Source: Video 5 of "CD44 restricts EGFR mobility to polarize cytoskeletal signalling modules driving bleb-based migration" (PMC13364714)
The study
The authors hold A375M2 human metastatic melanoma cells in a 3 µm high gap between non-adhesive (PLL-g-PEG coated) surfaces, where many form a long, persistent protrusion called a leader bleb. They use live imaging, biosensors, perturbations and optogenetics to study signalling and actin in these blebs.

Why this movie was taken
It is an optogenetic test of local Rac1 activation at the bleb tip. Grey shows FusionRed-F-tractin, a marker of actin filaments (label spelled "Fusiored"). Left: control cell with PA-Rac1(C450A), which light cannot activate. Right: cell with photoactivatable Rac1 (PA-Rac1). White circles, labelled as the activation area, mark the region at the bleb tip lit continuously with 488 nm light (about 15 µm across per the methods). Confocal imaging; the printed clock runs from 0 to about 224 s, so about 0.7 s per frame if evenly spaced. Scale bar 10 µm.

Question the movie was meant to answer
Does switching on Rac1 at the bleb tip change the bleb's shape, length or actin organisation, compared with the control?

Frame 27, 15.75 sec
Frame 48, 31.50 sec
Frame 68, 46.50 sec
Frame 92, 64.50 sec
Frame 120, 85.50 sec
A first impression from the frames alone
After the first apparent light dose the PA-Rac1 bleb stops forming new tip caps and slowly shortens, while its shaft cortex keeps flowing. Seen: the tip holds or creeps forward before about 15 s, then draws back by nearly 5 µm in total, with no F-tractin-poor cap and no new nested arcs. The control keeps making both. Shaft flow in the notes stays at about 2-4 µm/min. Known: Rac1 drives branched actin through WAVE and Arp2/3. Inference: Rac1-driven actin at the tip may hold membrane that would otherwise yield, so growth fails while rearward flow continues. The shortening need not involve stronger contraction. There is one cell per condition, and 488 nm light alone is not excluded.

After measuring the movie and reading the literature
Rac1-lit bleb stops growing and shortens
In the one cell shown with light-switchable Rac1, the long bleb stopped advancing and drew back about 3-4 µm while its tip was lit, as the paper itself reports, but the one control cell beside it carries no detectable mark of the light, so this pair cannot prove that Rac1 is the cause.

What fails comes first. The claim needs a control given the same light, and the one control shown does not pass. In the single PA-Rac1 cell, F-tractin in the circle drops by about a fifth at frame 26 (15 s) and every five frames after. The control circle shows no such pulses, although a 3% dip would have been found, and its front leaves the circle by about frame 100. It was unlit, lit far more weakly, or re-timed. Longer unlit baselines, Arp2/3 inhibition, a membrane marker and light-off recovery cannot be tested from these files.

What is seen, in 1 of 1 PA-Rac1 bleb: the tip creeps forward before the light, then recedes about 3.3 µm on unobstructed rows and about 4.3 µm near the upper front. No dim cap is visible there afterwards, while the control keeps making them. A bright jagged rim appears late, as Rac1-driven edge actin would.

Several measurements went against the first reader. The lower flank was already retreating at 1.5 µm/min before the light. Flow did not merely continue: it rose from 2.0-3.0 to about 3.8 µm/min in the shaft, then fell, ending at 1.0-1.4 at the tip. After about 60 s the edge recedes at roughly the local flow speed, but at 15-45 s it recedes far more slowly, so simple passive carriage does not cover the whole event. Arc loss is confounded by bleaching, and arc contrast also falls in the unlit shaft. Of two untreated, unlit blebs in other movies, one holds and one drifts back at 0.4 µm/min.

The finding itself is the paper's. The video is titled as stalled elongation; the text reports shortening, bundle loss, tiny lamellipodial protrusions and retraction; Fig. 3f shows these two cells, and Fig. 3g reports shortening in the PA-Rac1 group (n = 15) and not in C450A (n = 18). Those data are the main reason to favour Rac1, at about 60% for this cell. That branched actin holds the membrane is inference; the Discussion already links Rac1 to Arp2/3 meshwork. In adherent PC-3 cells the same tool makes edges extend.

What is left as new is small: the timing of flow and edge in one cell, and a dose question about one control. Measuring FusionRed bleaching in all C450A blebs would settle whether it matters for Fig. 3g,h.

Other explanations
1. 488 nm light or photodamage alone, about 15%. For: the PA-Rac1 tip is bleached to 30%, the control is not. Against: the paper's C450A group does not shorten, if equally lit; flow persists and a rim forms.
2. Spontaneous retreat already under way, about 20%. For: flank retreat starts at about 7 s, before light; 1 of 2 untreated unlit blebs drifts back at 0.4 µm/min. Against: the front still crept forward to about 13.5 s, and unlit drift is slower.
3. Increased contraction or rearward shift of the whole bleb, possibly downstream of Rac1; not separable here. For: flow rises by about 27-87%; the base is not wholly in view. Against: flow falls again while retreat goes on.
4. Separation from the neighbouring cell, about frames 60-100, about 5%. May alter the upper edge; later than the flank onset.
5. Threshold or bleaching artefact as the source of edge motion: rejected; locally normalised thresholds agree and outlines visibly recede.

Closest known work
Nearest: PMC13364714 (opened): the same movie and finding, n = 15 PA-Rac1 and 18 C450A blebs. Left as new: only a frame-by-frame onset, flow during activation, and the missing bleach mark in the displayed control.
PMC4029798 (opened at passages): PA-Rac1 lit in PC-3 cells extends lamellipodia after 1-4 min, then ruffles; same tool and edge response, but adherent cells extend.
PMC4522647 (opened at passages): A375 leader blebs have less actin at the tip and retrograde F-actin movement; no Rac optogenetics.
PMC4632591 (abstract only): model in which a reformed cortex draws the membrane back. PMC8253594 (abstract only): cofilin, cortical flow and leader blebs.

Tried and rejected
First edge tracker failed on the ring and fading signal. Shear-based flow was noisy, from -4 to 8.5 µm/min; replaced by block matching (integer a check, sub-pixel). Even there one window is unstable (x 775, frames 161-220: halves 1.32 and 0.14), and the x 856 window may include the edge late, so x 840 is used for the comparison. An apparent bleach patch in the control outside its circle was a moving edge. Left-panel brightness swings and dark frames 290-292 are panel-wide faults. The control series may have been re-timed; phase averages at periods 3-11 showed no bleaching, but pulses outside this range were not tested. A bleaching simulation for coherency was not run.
################
Problem requirements =
With "imaging" as the word to match, copy each line of the records that has it.

Answer space =
The authors hold A375M2 human metastatic melanoma cells in a 3 µm high gap between non-adhesive (PLL-g-PEG coated) surfaces, where many form a long, persistent protrusion called a leader bleb. They use live imaging, biosensors, perturbations and optogenetics to study signalling and actin in these blebs.
It is an optogenetic test of local Rac1 activation at the bleb tip. Grey shows FusionRed-F-tractin, a marker of actin filaments (label spelled "Fusiored"). Left: control cell with PA-Rac1(C450A), which light cannot activate. Right: cell with photoactivatable Rac1 (PA-Rac1). White circles, labelled as the activation area, mark the region at the bleb tip lit continuously with 488 nm light (about 15 µm across per the methods). Confocal imaging; the printed clock runs from 0 to about 224 s, so about 0.7 s per frame if evenly spaced. Scale bar 10 µm.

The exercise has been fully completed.